Nor is the Rodney King rule for reconciliation -- "Can't we all just get alone?" -- of any avail. The answer would be "Not only 'No', but 'Hell no'." Given the psychology of the 16th and 17th centuries, being honestly mistaken was not an option. Jesus Himself said that weeds would be sown in the great Wheatfield, and that, in the Eschaton, the weeds would be cast into the fire. Hence what is quite arguably the foundational contradiction of the Protestant Reformation: to (1) virtually guarantee the proliferation of systems of religious doctrine via the twin principles of sola fidei and sola scriptura, while simultaneously (2) ensuring, via the repudiation of the Magisterium, that there would be no way to ascertain whose system of doctrine -- of which there could only be one -- was right and whose was wrong. If you understand only one thing about the Protestant Reformation, perhaps the most important single thing to understand is simply this: in the 16th and 17th centuries, to Protestants and Catholics, religious doctrine actually mattered. What religious doctrines you believed mattered at least as much as whether you swallow aspirin or arsenic, i.e., a matter of life and death. The value we place on "diversity" is a product of the European, especially English, Enlightenment of the 18th century. What we call "healthy diversity" the Reformation called "heresy".
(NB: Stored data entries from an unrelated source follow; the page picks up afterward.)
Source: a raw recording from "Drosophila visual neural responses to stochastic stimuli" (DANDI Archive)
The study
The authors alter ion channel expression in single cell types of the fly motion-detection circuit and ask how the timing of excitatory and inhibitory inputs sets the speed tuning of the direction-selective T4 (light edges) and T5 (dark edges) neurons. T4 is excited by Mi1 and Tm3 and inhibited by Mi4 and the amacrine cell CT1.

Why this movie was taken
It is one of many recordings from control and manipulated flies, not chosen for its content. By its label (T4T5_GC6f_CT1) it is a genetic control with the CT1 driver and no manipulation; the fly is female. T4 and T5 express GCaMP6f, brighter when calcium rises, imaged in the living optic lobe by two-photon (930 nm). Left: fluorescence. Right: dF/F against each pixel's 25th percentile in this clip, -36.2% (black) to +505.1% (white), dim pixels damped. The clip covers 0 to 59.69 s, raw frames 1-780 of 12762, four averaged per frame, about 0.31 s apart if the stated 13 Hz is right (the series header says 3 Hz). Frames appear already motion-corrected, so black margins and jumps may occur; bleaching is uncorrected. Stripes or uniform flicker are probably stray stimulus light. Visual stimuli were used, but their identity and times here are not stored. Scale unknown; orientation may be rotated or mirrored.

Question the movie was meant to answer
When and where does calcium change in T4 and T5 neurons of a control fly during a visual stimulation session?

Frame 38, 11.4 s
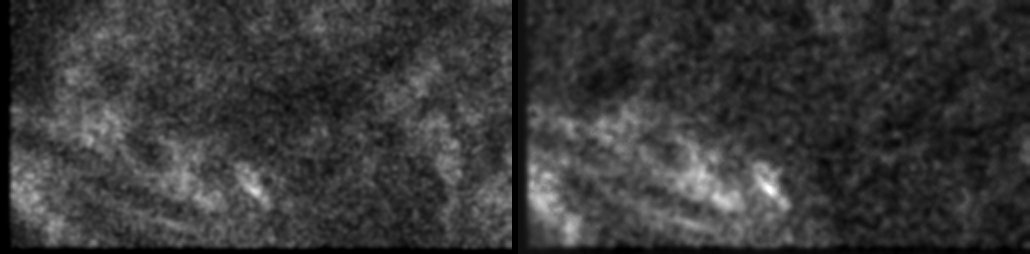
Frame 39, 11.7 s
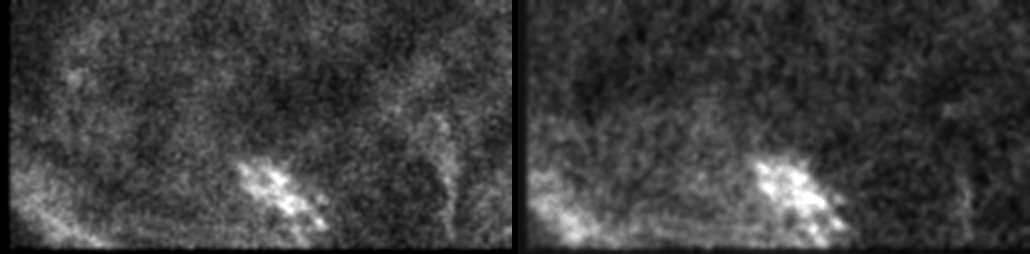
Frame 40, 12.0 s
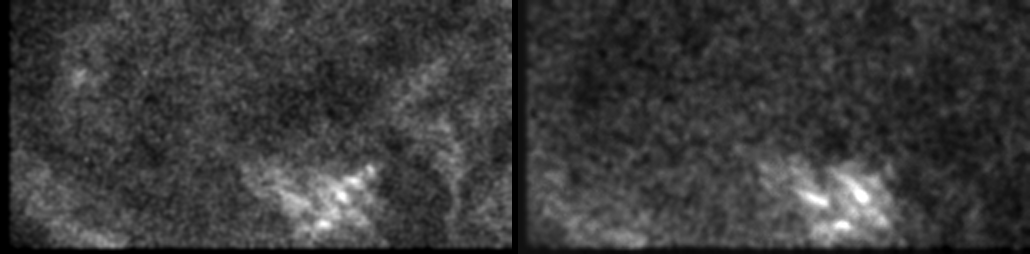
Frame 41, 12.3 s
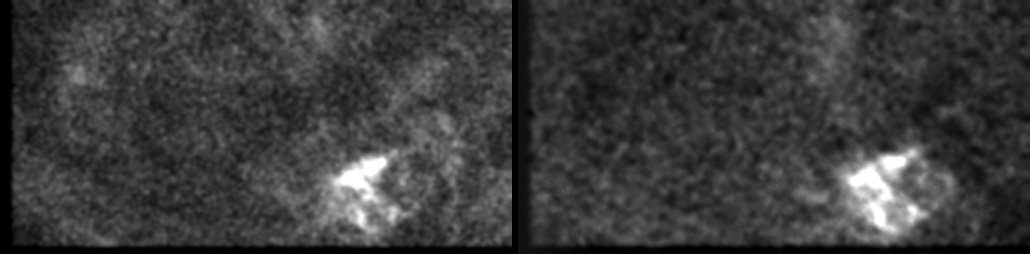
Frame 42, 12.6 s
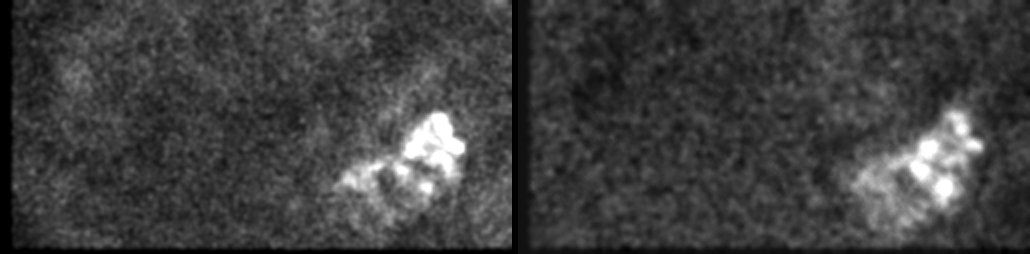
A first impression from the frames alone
Corner tissue is active in both brightening waves and quiet in both darkening waves: a possible T4 dendrite or T4 axon compartment. Seen in frames: the corner strip and its fibres light up at 11.1-12.0 s (wave 1) and 35.1-36 s (wave 3), although those waves cross the field in opposite orders. In the sampled frames of wave 2 (23.7-26.5 s) and late in wave 4 the strip stays near baseline, apart from a faint thin line near 48.9-49.2 s. The notes describe it only as a second responding layer. Established: T4 dendrites of all four direction subtypes intermingle in the proximal medulla, while T5 dendrites lie in the lobula. Inference: a light-edge-only, direction-independent region would fit medulla layer 10 or T4 axons, giving an anatomical landmark that the recording lacks. Only two cycles of each polarity are available.

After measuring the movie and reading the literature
Light-edge-only strip is probably T4 dendrites
In a fly's motion-vision centre, a strip at the edge of the view lights up in both waves when the screen brightens and stays near silent in both when it darkens, probably because it holds the input branches of the light-edge cells called T4.

What could not be tested comes first: there is no stain, no stimulus log, no vertical motion, and one wave per direction and polarity. Cell and layer names are therefore inferred.

T4 and T5 neurons share the lobula plate as output but their inputs lie apart: T4 dendrites in the innermost medulla layer, T5 dendrites in the lobula. A mixed recording should hold a place that sees only light edges and, because four T4 subtypes mix there, has little preferred direction. The first reader proposed that a corner strip is this place.

The pixels agree. With whole-field flicker regressed out, the strip brightens by 52 and 27 SD in 2 of 2 full light waves and stays within noise in 2 of 2 dark waves, while other tissue gives dark responses of 41 and 71 SD. Only 4 of 254 shifted outlines that respond in both light waves are comparably light-only. Activity runs along the strip in opposite directions in the two light waves, with shifts of at most 0.4 px.

The observation needs narrowing. The left band is also mainly light-driven in both waves, and the fibre zone reaches 5.5 and 6.9 SD in dark waves, with one thin fibre lit at 48.3-48.9 s. This fly's strip prefers the first wave (0.18 to 0.36).

Other flies: including this one, 5 of 5 testable flies have a strip lit in both light waves; in 4 of 5 the dark response is at most 0.17 of the light one, in the fifth 0.28, in a movie with many bad frames. In rec_15982465 thin fibres leave the strip, cross a gap and end in bright clumps.

Against: that same strip also rises at 30.2 and 53.2 s, before the field brightens fully, other flies rise at the start of brightening, and small dark responses of 3-4 SD cannot be excluded in two flies. In rec_15982465 light-only behaviour is common outside the strip too.

Could processing have made it? Four-frame averaging limits timing to 0.31 s, so the order along the strip rests on about 1.5 frames, and it can hide brief dark responses. dF/F scaling did not make it, since I measured the fluorescence panel. The clip is the first 780 of 12762 raw frames, so later cycles may differ. Outlines were drawn by hand.

T4 dendrites remain the best explanation, about 85%; indicator leak into ON-type medulla cells and T4-rich lobula plate are the main rivals. This is textbook organisation made visible (PMC7069908). The source paper could not be opened. What is left is a practical landmark for unlabelled recordings.

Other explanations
(1) Stray light or display scaling: under 2%. It would follow the field plateau; the strip gives brief, ordered transients after that plateau is regressed out.
(2) Movement of bright tissue: about 1% in the main movie (shifts at most 0.4 px); not excluded for rec_15982574.
(3) GCaMP in ON-type medulla cells through the driver lines (CT1, Mi1 or Mi4): about 6%. They would also be light-only there. Against: the strip appears with all three drivers, and fibres join it to deeper tissue in rec_15982465; Mi cells lack such fibres (general knowledge). A common leak is not excluded.
(4) T4-rich lobula plate where T5 responds weakly: about 6%. Fits the left band; rec_15982465 shows that such tissue exists. Against it for the strip: the fibre-crossed gap and small wave preference in 3 of 5 flies.
(5) T4 cell bodies: about 1%. T4 and T5 bodies share the lobula plate cortex, so dark edges should show.
(6) Thin fibre at 48.3-48.9 s: T5 neurite or T4 residual OFF response; undecided, one event.

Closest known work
Nearest: PMC7069908 (opened; review). Same: T4 responds to ON edges with little or no OFF response, T4 dendrites sit in medulla layer 10, subtypes separate by lobula plate layer (citing Maisak 2013). Differs: cells are identified by genetic line, not by an unlabelled strip in a mixed T4/T5 recording. Left as new: only the use of the strip as a landmark in these recordings.
PMC5582866 (opened): same anatomy and polarity, direction index per pixel in lobula plate layers; no passage I read uses the medulla strip as a landmark.
PMC6797552 (opened): T4 fibres in medulla bundles, T5 fibres in interleaved sheets; EM anatomy, no activity.
PMC8769539 (opened): contrast and direction indices separate T4 from T5 terminals in mixed GCaMP6f imaging; lobula plate only.
PMC13211874 (opened): T4/T5 axon terminals extracted from calcium imaging; C2/C3 are also ON-only and non-directional in medulla.
PMC5047565 (seen in search only): lobula plate maps of terminals.

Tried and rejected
Background from a dark central patch was contaminated by a response at 34.5 s; replaced by the field's 10th percentile.
The calm SD of a check was inflated in other flies by the extra rises, which could hide dark responses. With noise from frame differences the largest dark-wave values are 3.8 SD (rec_15982465), 3.3 (15982536) and 1.3 (15982860); quiet stretches of the same flies reach 3.2, 2.6 and 3.9 SD. A small dark response in the first two is therefore not excluded.
A thin line in rec_15982465 seemed lit in the dark-wave map of a check. Its contrast is 23 in the 21-27.5 s window against 24 in calm frames; it lights at 27.7 s (107), just after, unexplained.
Strip outlines in all movies were drawn by hand with activity images in view, so they favour responsive tissue. rec_15982848 left out for jumps.

That is why I insist that the Reformation is worth celebrating, if at all, only in the most cautious, nuanced, and highly qualified way. And that conclusion remains, regardless of anyone’s judgment about who was “right” and who was “wrong” doctrinally. To quote my grand-father again, “I ain’t got no dawg in ‘at ‘ere fight”. Or, to quote the mortally wounded Mercutio in Romeo and Juliet, A plague on both your houses.